> WORK TO COMPLETE
An exact copy of every record is the required answer.

> DATA RECORDS

Start of Block

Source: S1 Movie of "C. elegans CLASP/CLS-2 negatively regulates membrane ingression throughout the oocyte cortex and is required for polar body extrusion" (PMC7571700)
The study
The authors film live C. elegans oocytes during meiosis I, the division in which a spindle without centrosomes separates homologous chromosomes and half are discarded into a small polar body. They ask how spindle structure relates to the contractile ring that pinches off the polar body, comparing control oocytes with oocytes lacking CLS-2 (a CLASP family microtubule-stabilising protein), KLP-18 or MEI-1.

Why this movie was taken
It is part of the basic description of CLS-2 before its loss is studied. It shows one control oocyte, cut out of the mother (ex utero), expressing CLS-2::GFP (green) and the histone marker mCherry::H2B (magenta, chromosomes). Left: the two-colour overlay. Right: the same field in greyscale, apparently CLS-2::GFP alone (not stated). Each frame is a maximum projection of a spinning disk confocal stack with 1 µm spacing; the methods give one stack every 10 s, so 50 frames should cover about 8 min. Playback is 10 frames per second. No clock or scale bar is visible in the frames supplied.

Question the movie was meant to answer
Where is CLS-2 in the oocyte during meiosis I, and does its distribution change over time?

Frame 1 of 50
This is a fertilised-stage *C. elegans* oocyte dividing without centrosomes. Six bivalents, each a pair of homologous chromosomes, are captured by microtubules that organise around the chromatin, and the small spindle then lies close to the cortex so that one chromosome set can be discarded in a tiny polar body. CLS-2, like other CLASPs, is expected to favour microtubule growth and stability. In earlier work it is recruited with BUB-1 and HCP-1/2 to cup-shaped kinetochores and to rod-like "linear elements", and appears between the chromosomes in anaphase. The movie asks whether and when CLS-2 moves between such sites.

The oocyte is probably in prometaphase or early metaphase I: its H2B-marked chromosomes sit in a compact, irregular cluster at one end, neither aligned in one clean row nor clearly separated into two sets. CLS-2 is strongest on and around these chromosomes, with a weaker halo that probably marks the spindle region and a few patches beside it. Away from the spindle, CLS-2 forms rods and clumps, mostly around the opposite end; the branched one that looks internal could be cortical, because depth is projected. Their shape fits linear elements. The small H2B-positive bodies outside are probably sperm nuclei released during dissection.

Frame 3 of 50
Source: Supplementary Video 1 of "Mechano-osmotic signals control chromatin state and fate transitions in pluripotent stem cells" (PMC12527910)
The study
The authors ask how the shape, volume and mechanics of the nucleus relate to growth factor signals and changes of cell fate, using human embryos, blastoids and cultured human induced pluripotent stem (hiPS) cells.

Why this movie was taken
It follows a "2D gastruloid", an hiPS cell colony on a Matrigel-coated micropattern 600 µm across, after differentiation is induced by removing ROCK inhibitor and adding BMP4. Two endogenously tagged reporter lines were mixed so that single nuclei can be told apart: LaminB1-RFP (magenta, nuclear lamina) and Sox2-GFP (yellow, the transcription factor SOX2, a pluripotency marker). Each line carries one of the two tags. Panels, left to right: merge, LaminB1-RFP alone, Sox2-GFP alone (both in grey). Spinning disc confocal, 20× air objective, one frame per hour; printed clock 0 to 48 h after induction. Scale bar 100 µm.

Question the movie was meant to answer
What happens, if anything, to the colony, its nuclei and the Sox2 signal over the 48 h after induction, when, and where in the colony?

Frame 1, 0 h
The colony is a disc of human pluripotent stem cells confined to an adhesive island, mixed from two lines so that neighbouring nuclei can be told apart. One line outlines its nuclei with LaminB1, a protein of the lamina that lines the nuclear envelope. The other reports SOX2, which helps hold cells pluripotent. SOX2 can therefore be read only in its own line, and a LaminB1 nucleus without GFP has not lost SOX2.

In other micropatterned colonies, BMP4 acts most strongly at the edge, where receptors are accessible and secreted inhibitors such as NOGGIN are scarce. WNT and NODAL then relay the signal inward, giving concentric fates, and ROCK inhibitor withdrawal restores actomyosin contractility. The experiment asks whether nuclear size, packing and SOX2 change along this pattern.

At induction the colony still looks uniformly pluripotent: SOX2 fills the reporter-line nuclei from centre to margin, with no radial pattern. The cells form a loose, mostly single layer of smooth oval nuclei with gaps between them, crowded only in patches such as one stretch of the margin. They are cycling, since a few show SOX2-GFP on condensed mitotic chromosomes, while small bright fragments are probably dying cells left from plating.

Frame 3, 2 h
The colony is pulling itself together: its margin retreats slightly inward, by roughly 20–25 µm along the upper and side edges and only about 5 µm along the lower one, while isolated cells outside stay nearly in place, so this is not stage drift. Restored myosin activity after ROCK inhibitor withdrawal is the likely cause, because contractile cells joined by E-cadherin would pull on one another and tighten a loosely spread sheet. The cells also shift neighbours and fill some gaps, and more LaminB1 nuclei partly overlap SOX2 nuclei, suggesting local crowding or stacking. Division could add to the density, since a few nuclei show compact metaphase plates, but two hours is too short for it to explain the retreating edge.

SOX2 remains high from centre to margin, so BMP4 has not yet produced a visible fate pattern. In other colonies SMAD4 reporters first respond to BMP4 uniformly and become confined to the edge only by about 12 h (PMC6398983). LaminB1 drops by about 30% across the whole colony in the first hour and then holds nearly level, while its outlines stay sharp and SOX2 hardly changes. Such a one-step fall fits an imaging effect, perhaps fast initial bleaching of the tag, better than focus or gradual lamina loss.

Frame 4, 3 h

End of Block

> WRITTEN RESPONSE
Source: S1 Movie of "C. elegans CLASP/CLS-2 negatively regulates membrane ingression throughout the oocyte cortex and is required for polar body extrusion" (PMC7571700)
The study
The authors film live C. elegans oocytes during meiosis I, the division in which a spindle without centrosomes separates homologous chromosomes and half are discarded into a small polar body. They ask how spindle structure relates to the contractile ring that pinches off the polar body, comparing control oocytes with oocytes lacking CLS-2 (a CLASP family microtubule-stabilising protein), KLP-18 or MEI-1.

Why this movie was taken
It is part of the basic description of CLS-2 before its loss is studied. It shows one control oocyte, cut out of the mother (ex utero), expressing CLS-2::GFP (green) and the histone marker mCherry::H2B (magenta, chromosomes). Left: the two-colour overlay. Right: the same field in greyscale, apparently CLS-2::GFP alone (not stated). Each frame is a maximum projection of a spinning disk confocal stack with 1 µm spacing; the methods give one stack every 10 s, so 50 frames should cover about 8 min. Playback is 10 frames per second. No clock or scale bar is visible in the frames supplied.

Question the movie was meant to answer
Where is CLS-2 in the oocyte during meiosis I, and does its distribution change over time?

Frame 1 of 50
This is a fertilised-stage *C. elegans* oocyte dividing without centrosomes. Six bivalents, each a pair of homologous chromosomes, are captured by microtubules that organise around the chromatin, and the small spindle then lies close to the cortex so that one chromosome set can be discarded in a tiny polar body. CLS-2, like other CLASPs, is expected to favour microtubule growth and stability. In earlier work it is recruited with BUB-1 and HCP-1/2 to cup-shaped kinetochores and to rod-like "linear elements", and appears between the chromosomes in anaphase. The movie asks whether and when CLS-2 moves between such sites.

The oocyte is probably in prometaphase or early metaphase I: its H2B-marked chromosomes sit in a compact, irregular cluster at one end, neither aligned in one clean row nor clearly separated into two sets. CLS-2 is strongest on and around these chromosomes, with a weaker halo that probably marks the spindle region and a few patches beside it. Away from the spindle, CLS-2 forms rods and clumps, mostly around the opposite end; the branched one that looks internal could be cortical, because depth is projected. Their shape fits linear elements. The small H2B-positive bodies outside are probably sperm nuclei released during dissection.

Frame 3 of 50
Source: Supplementary Video 1 of "Mechano-osmotic signals control chromatin state and fate transitions in pluripotent stem cells" (PMC12527910)
The study
The authors ask how the shape, volume and mechanics of the nucleus relate to growth factor signals and changes of cell fate, using human embryos, blastoids and cultured human induced pluripotent stem (hiPS) cells.

Why this movie was taken
It follows a "2D gastruloid", an hiPS cell colony on a Matrigel-coated micropattern 600 µm across, after differentiation is induced by removing ROCK inhibitor and adding BMP4. Two endogenously tagged reporter lines were mixed so that single nuclei can be told apart: LaminB1-RFP (magenta, nuclear lamina) and Sox2-GFP (yellow, the transcription factor SOX2, a pluripotency marker). Each line carries one of the two tags. Panels, left to right: merge, LaminB1-RFP alone, Sox2-GFP alone (both in grey). Spinning disc confocal, 20× air objective, one frame per hour; printed clock 0 to 48 h after induction. Scale bar 100 µm.

Question the movie was meant to answer
What happens, if anything, to the colony, its nuclei and the Sox2 signal over the 48 h after induction, when, and where in the colony?

Frame 1, 0 h
The colony is a disc of human pluripotent stem cells confined to an adhesive island, mixed from two lines so that neighbouring nuclei can be told apart. One line outlines its nuclei with LaminB1, a protein of the lamina that lines the nuclear envelope. The other reports SOX2, which helps hold cells pluripotent. SOX2 can therefore be read only in its own line, and a LaminB1 nucleus without GFP has not lost SOX2.

In other micropatterned colonies, BMP4 acts most strongly at the edge, where receptors are accessible and secreted inhibitors such as NOGGIN are scarce. WNT and NODAL then relay the signal inward, giving concentric fates, and ROCK inhibitor withdrawal restores actomyosin contractility. The experiment asks whether nuclear size, packing and SOX2 change along this pattern.

At induction the colony still looks uniformly pluripotent: SOX2 fills the reporter-line nuclei from centre to margin, with no radial pattern. The cells form a loose, mostly single layer of smooth oval nuclei with gaps between them, crowded only in patches such as one stretch of the margin. They are cycling, since a few show SOX2-GFP on condensed mitotic chromosomes, while small bright fragments are probably dying cells left from plating.

Frame 3, 2 h
The colony is pulling itself together: its margin retreats slightly inward, by roughly 20–25 µm along the upper and side edges and only about 5 µm along the lower one, while isolated cells outside stay nearly in place, so this is not stage drift. Restored myosin activity after ROCK inhibitor withdrawal is the likely cause, because contractile cells joined by E-cadherin would pull on one another and tighten a loosely spread sheet. The cells also shift neighbours and fill some gaps, and more LaminB1 nuclei partly overlap SOX2 nuclei, suggesting local crowding or stacking. Division could add to the density, since a few nuclei show compact metaphase plates, but two hours is too short for it to explain the retreating edge.

SOX2 remains high from centre to margin, so BMP4 has not yet produced a visible fate pattern. In other colonies SMAD4 reporters first respond to BMP4 uniformly and become confined to the edge only by about 12 h (PMC6398983). LaminB1 drops by about 30% across the whole colony in the first hour and then holds nearly level, while its outlines stay sharp and SOX2 hardly changes. Such a one-step fall fits an imaging effect, perhaps fast initial bleaching of the tag, better than focus or gradual lamina loss.

Frame 4, 3 h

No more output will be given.